_PROBLEM STATEMENT:_ What follows is a set of entries. Repeat them exactly, but not their pictures.

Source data
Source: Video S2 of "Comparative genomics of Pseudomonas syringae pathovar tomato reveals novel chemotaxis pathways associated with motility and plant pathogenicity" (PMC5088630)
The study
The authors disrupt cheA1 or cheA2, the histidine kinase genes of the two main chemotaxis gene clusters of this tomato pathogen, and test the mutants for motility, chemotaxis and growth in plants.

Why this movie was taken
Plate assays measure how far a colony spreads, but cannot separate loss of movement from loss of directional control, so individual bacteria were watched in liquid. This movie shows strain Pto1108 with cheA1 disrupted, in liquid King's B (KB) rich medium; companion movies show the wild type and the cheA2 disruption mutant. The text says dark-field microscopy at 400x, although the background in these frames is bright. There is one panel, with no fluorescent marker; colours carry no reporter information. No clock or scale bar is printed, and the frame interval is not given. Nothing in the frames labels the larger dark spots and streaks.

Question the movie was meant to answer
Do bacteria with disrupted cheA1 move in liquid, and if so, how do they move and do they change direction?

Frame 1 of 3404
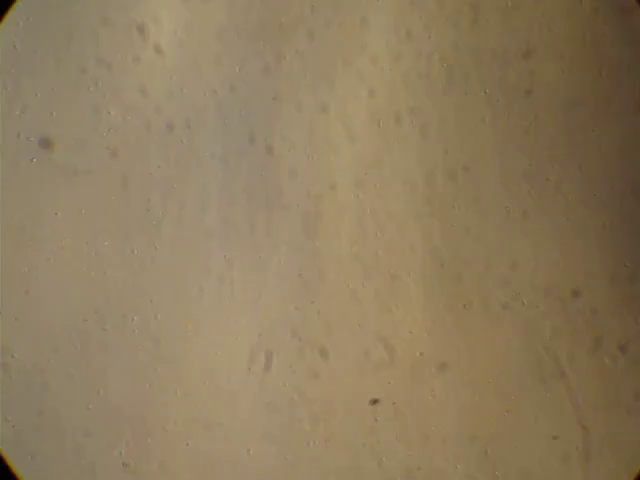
The system is a suspension of *Pseudomonas syringae* pv. tomato, a rod-shaped plant pathogen that swims by rotating flagella at the cell pole, with ions flowing through the motors as the power source. In well-studied bacteria, chemoreceptors control the kinase CheA, which phosphorylates CheY; phospho-CheY then binds the motor switch and reverses its rotation. In polarly flagellated pseudomonads, reversal generally makes the cell back up or turn, so CheA governs direction while the motor itself supplies thrust.

This strain has cheA1 disrupted but still carries cheA2. If CheA1 feeds the flagellar motor, cells should still swim but rarely change direction; if CheA2 does that job, runs and turns should look nearly normal. Loss of swimming altogether would point to a defect beyond steering.

At this moment the cells are dispersed singly through the KB medium: many tiny refractile specks, probably bacteria near the focal plane, are scattered across the field without obvious clumping. They are too small to show flagella or which pole leads. The larger dark spots and streaks are unidentified, perhaps debris or out-of-focus material. One still cannot separate swimming from Brownian jiggling or drift; individual paths over the coming frames must do that.

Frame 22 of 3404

_SOLVED PROBLEM:_
Source: Video S2 of "Comparative genomics of Pseudomonas syringae pathovar tomato reveals novel chemotaxis pathways associated with motility and plant pathogenicity" (PMC5088630)
The study
The authors disrupt cheA1 or cheA2, the histidine kinase genes of the two main chemotaxis gene clusters of this tomato pathogen, and test the mutants for motility, chemotaxis and growth in plants.

Why this movie was taken
Plate assays measure how far a colony spreads, but cannot separate loss of movement from loss of directional control, so individual bacteria were watched in liquid. This movie shows strain Pto1108 with cheA1 disrupted, in liquid King's B (KB) rich medium; companion movies show the wild type and the cheA2 disruption mutant. The text says dark-field microscopy at 400x, although the background in these frames is bright. There is one panel, with no fluorescent marker; colours carry no reporter information. No clock or scale bar is printed, and the frame interval is not given. Nothing in the frames labels the larger dark spots and streaks.

Question the movie was meant to answer
Do bacteria with disrupted cheA1 move in liquid, and if so, how do they move and do they change direction?

Frame 1 of 3404
The system is a suspension of *Pseudomonas syringae* pv. tomato, a rod-shaped plant pathogen that swims by rotating flagella at the cell pole, with ions flowing through the motors as the power source. In well-studied bacteria, chemoreceptors control the kinase CheA, which phosphorylates CheY; phospho-CheY then binds the motor switch and reverses its rotation. In polarly flagellated pseudomonads, reversal generally makes the cell back up or turn, so CheA governs direction while the motor itself supplies thrust.

This strain has cheA1 disrupted but still carries cheA2. If CheA1 feeds the flagellar motor, cells should still swim but rarely change direction; if CheA2 does that job, runs and turns should look nearly normal. Loss of swimming altogether would point to a defect beyond steering.

At this moment the cells are dispersed singly through the KB medium: many tiny refractile specks, probably bacteria near the focal plane, are scattered across the field without obvious clumping. They are too small to show flagella or which pole leads. The larger dark spots and streaks are unidentified, perhaps debris or out-of-focus material. One still cannot separate swimming from Brownian jiggling or drift; individual paths over the coming frames must do that.

Frame 22 of 3404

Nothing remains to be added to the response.